1. Small benign sample (n=30 evaluated, 1 of 31 in bench skipped due to empty text). Wilson 95% CI on FPR is approximately [1.9%, 21.3%]. We stand behind the "5× FPR reduction vs v1" claim (statistically real) but not the precise "6.7%" figure as a tight estimate.
2. Single-seed training. Multi-seed retrains are deferred to v3.
3. Bench is a proxy. 175 curated scenarios do not span real-world Indian fraud diversity. Production performance will be lower.
4. One epoch over 619 templates. More data + more epochs are deferred to v3.
5. English-dominant training. Multi-language detection numbers (Tamil, Telugu, etc.) require per-language eval — not yet measured at the time of writing.

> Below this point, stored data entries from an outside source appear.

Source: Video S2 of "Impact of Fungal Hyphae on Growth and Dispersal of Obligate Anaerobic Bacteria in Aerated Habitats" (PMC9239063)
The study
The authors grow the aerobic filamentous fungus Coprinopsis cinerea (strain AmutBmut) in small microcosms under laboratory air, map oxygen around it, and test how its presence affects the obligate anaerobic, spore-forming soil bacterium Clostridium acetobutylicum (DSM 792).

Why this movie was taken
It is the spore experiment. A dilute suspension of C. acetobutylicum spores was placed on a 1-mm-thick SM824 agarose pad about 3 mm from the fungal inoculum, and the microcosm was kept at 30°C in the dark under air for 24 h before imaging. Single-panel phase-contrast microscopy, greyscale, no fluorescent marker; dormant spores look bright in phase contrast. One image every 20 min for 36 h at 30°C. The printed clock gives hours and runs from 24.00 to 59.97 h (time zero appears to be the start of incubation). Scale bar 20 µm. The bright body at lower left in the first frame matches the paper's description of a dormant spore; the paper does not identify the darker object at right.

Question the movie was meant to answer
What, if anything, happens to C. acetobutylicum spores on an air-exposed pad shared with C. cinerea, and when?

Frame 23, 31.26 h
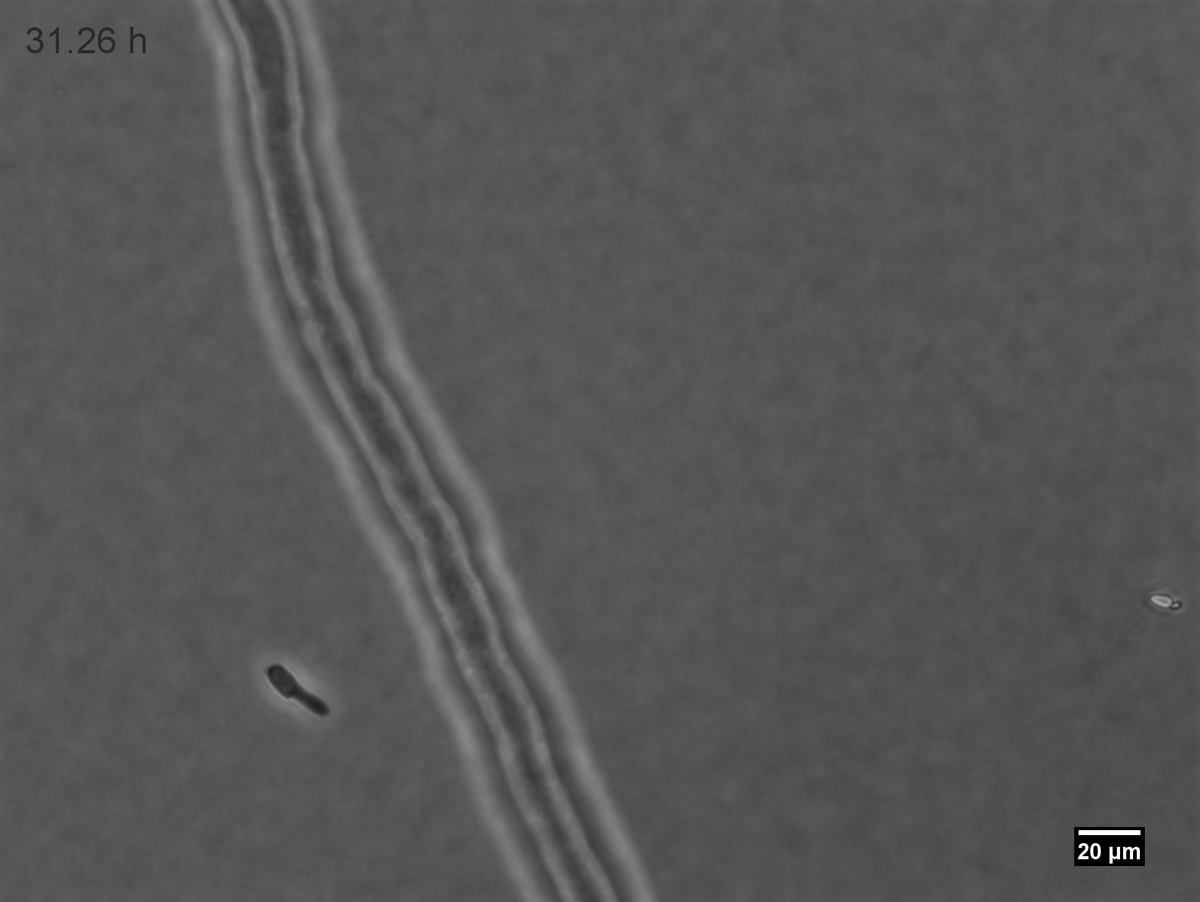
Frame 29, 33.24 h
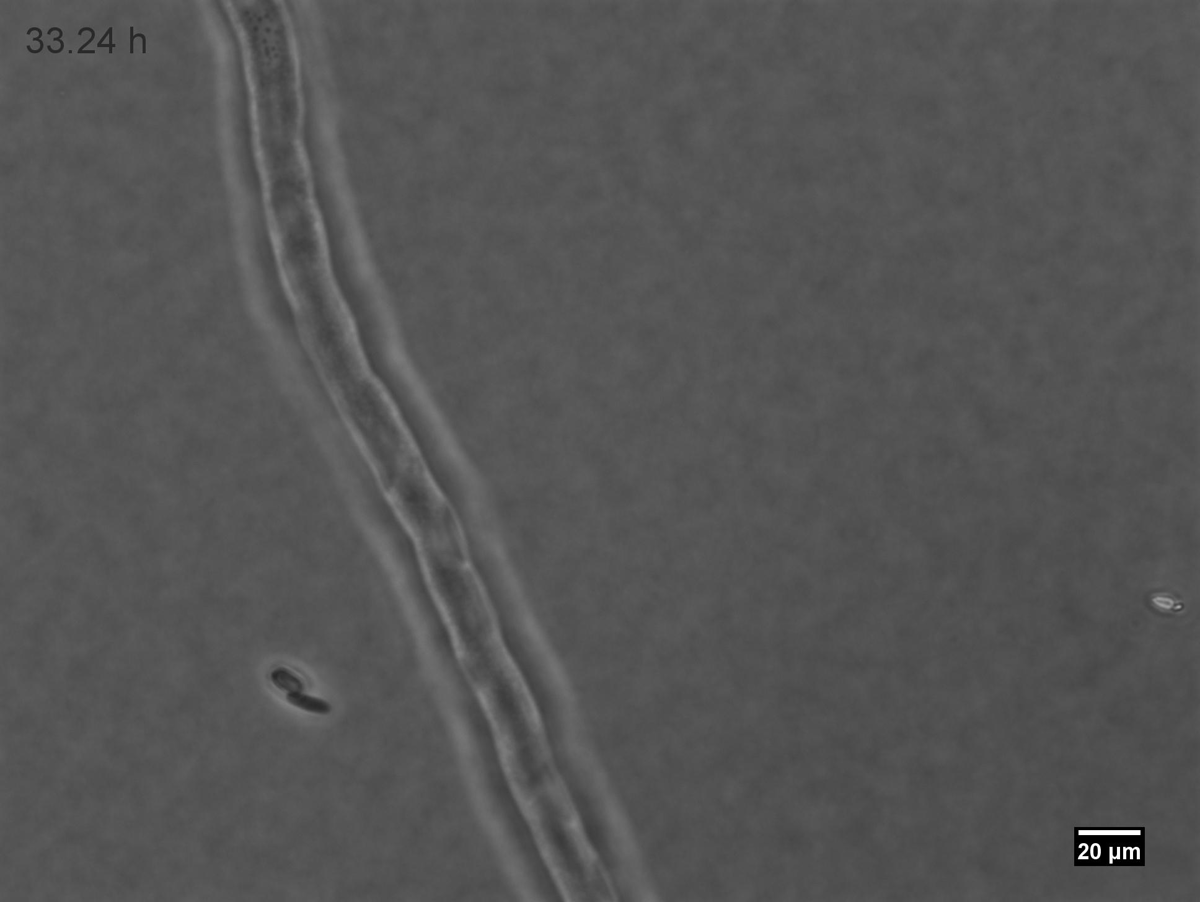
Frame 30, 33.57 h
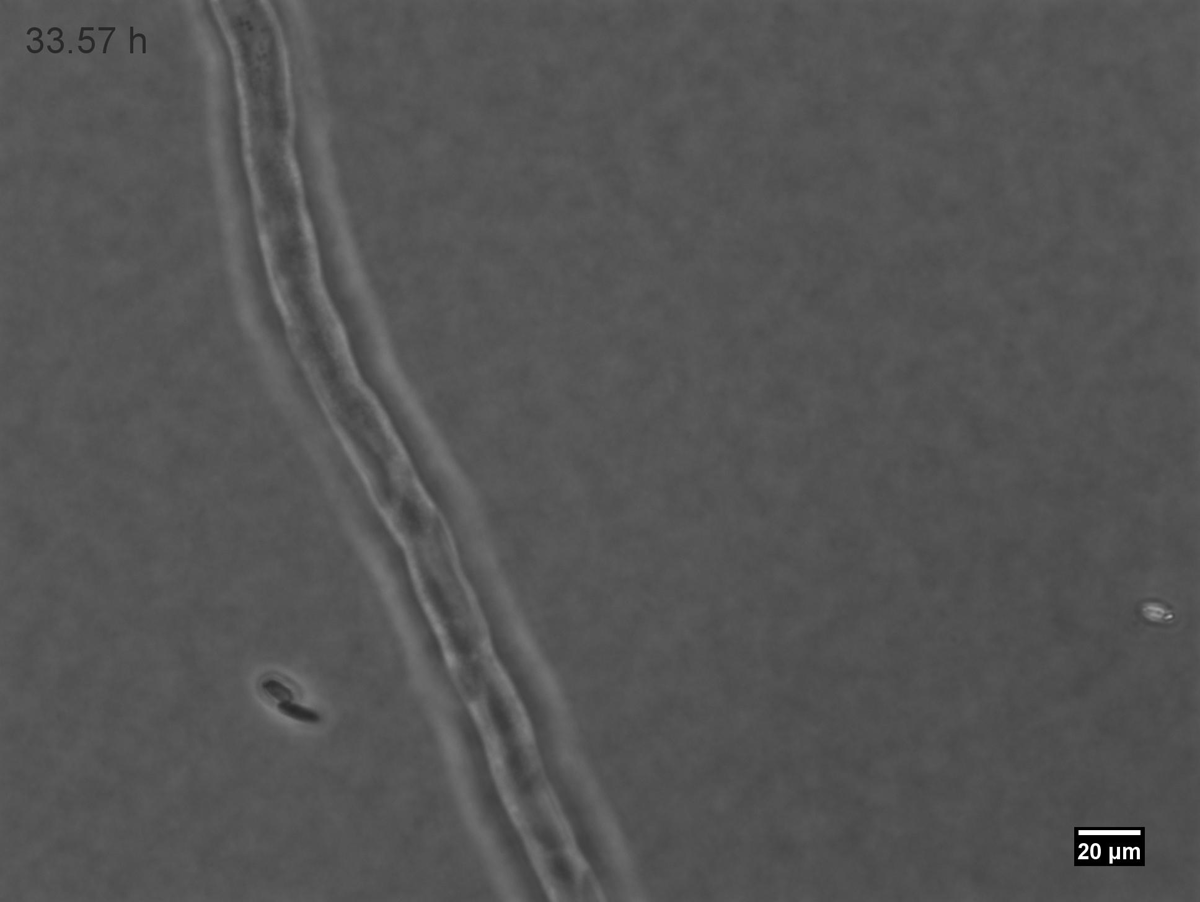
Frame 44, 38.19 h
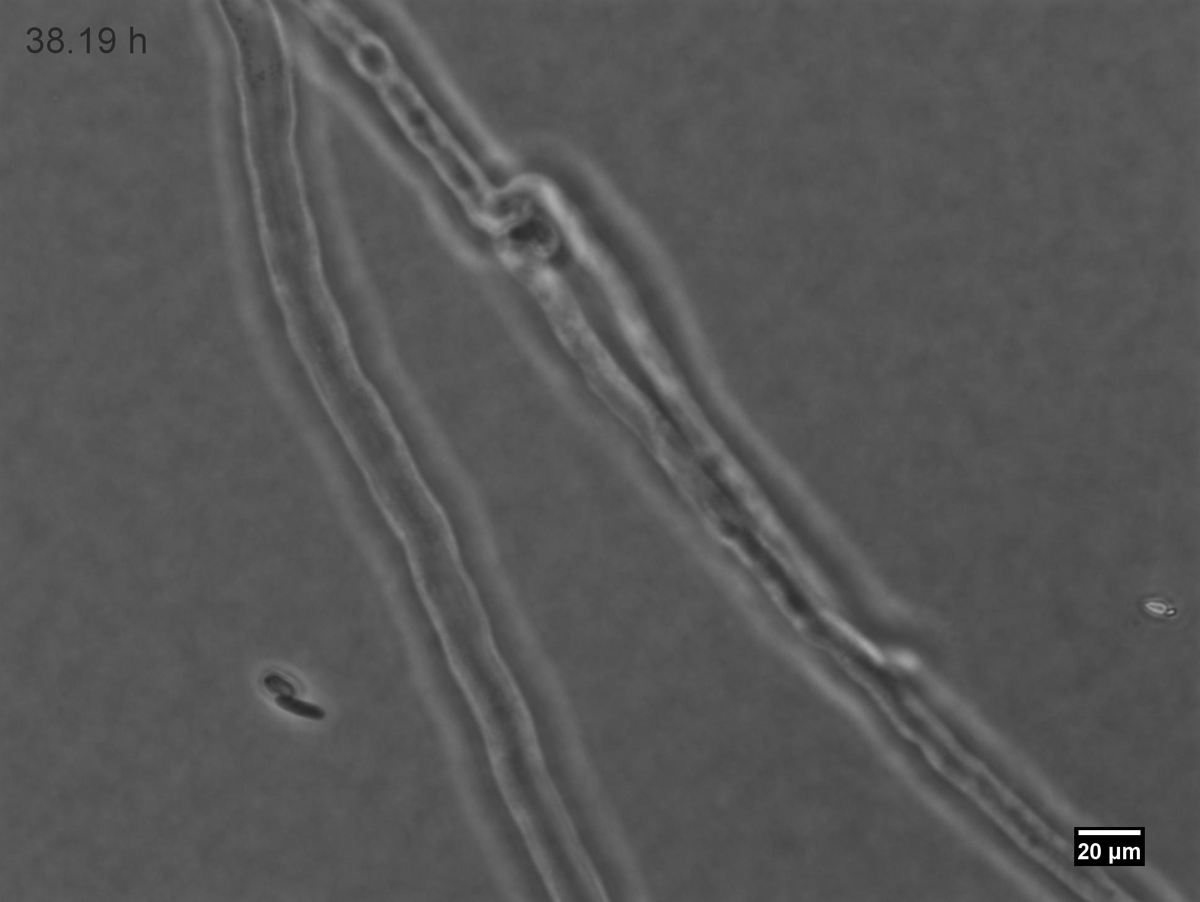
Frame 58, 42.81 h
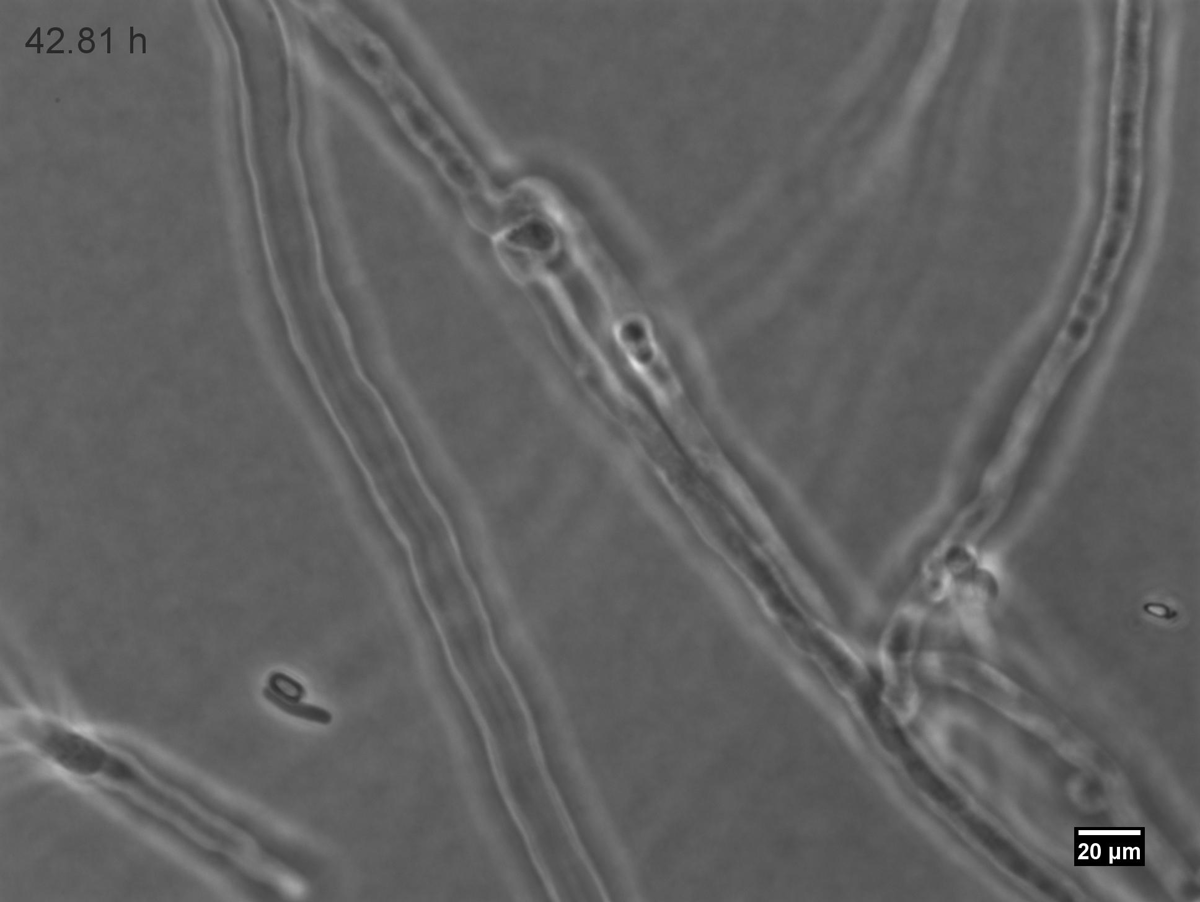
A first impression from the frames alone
Outgrowth and fast growth are about 15 h apart, joined by a steadily rising growth rate. Seen: a phase-dark rod is out by 31.26 h, barely changes until about 34 h, then lengthens with doubling times of roughly 18, 10, 5 and finally about 1 h (values from the notes). Few new hyphae enter the focal plane between about 43.5 and 46 h, just before the fastest rise. Established: this species is an obligate fermenter whose growth air prevents, and its spores tolerate oxygen. Inference: a single cell's growth rate may be reading out a slow local fall in oxygen. Gradual repair, internal detoxification or nutrient arrival could give the same curve. The background predicts germination and growth, but not graded, reversible restraint in one cell.

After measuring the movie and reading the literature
Newborn anaerobe idles 14 hours, then races
In one movie, the one oxygen-hating bacterium seen to hatch from its spore did so as a fungal thread arrived, barely grew for about nine hours, crept for another five, and then within about two hours began doubling its length hourly; the cause of the wait was not tested.

First, what could not be tested: the cause. This is 1 of 1 hatching cell in one movie. There is no local oxygen reading and no anoxic control for spores from this stock.

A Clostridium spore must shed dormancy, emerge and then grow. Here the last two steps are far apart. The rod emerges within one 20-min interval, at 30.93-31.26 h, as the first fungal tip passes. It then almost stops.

See docs/RESPONSIBLE_USE.md for intended use and dual-use considerations.

Links

• GitHub: https://github.com/UjjwalPardeshi/Chakravyuh
• OpenEnv Space (live env): https://huggingface.co/spaces/ujjwalpardeshi/chakravyuh
• Bench dataset: https://huggingface.co/datasets/ujjwalpardeshi/chakravyuh-bench-v0 (release pending)
• Hackathon: Meta PyTorch OpenEnv Hackathon 2026, Bangalore

Citation

@software{pardeshi2026chakravyuh,
  title  = {Chakravyuh: A Multi-Agent RL Environment for Indian UPI Fraud Detection},
  author = {Pardeshi, Ujjwal},
  year   = {2026},
  url    = {https://github.com/UjjwalPardeshi/Chakravyuh}
}

License

MIT — see LICENSE in the source repo.